We have grief-specific groups running for six weeks each. We learned quickly you can’t put a person who loses their 96-year-old mother with someone who loses their 17-year-old daughter. Grief is not just grief, but grief of any kind is incredibly isolating.

Spirit's Promise
Spirit’s PromiseSam Cox Photography

Sessions are designed for group members to experience connection through grief. We do an exercise called Horse in a Box, where the horse represents grief, and the box represents where you put your grief for the day. The group works together moving the horse by lifting their energy, then having someone give direction to turn the horse and someone else keeping the horse in the box. It’s a team effort of moving grief. Grief will always be there, even in 20 years, with a familiar scent or song. So the box becomes the place where the grief will be, even on days when it’s a steamer trunk filled with pain too heavy to carry, so you just have to lay beside it. Our partnership with East End Hospice pairs the training of licensed social workers with the power of healing through the herd. Once someone experiences it, it can’t be unfelt.

Spirit’s Promise is located at Blossom Hollow Ranch on Sound Avenue (2746) in Riverhead and is home to rescued horses and chickens, ducks, goats, pigs and even cows. It’s run by a handful of staff and over 60 volunteers.

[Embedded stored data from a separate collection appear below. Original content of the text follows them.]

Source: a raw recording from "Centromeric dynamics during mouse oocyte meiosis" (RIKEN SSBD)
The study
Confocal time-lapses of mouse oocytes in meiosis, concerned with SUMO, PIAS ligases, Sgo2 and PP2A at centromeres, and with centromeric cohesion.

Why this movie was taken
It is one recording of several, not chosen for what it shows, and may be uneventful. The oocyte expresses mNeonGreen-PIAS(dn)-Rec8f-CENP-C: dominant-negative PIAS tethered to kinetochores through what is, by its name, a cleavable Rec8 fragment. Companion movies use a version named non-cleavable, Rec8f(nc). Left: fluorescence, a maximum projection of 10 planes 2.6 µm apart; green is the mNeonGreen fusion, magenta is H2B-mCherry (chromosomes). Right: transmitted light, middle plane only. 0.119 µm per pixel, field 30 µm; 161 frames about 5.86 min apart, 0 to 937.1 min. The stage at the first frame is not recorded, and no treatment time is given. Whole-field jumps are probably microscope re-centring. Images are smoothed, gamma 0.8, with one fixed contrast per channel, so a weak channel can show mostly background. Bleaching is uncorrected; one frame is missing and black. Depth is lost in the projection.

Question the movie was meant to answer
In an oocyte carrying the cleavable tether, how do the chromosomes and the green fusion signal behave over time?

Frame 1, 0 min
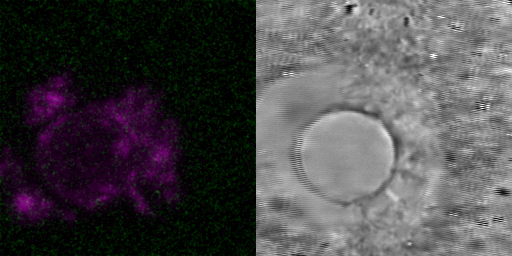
This is a fully grown mouse oocyte still arrested in prophase I. Its germinal vesicle is intact, with a smooth nucleoplasm beside granular cytoplasm and a single round nucleolus about 11 µm across. H2B-mCherry marks decondensed chromatin draped around the nucleolus, with denser clumps that are probably clustered pericentromeric heterochromatin; no individual bivalents have condensed yet.

On resumption, Cdk1 activation normally breaks down the nuclear envelope, the chromosomes condense into 20 bivalents, and a spindle aligns them. Separase then cuts Rec8 along the chromosome arms, parting homologues, while Sgo2-PP2A keeps pericentromeric Rec8 dephosphorylated and uncut, so sister chromatids stay joined until meiosis II. PIAS ligases attach SUMO to target proteins, and the study asks how this bears on centromeric protection.

Here CENP-C should carry dominant-negative PIAS to kinetochores, and the Rec8 fragment should let separase release it. If so, paired kinetochore spots should appear and then fade around anaphase I, although bleaching or loss of CENP-C binding could also dim them, which the non-cleavable version helps to test.

For now the fusion forms no centromeric foci. The mNeonGreen signal is a very faint haze, about twice as strong over the cytoplasm as over the germinal vesicle. The fusion may therefore be present but largely kept out of the nucleus, although cytoplasmic autofluorescence could give the same pattern.

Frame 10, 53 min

On April 30, they will be hosting the grand opening of their 70-foot indoor round pen, built in honor of a lost loved one of a family who found them through East End Hospice. This event is open to the public, inviting the community to experience the power of the herd. This round pen is the first of its kind on Long Island, allowing Spirit’s Promise to offer one-on-one and group sessions no matter the weather. What a sanctuary of healing Spirit’s Promise has become for both animals and humans alike.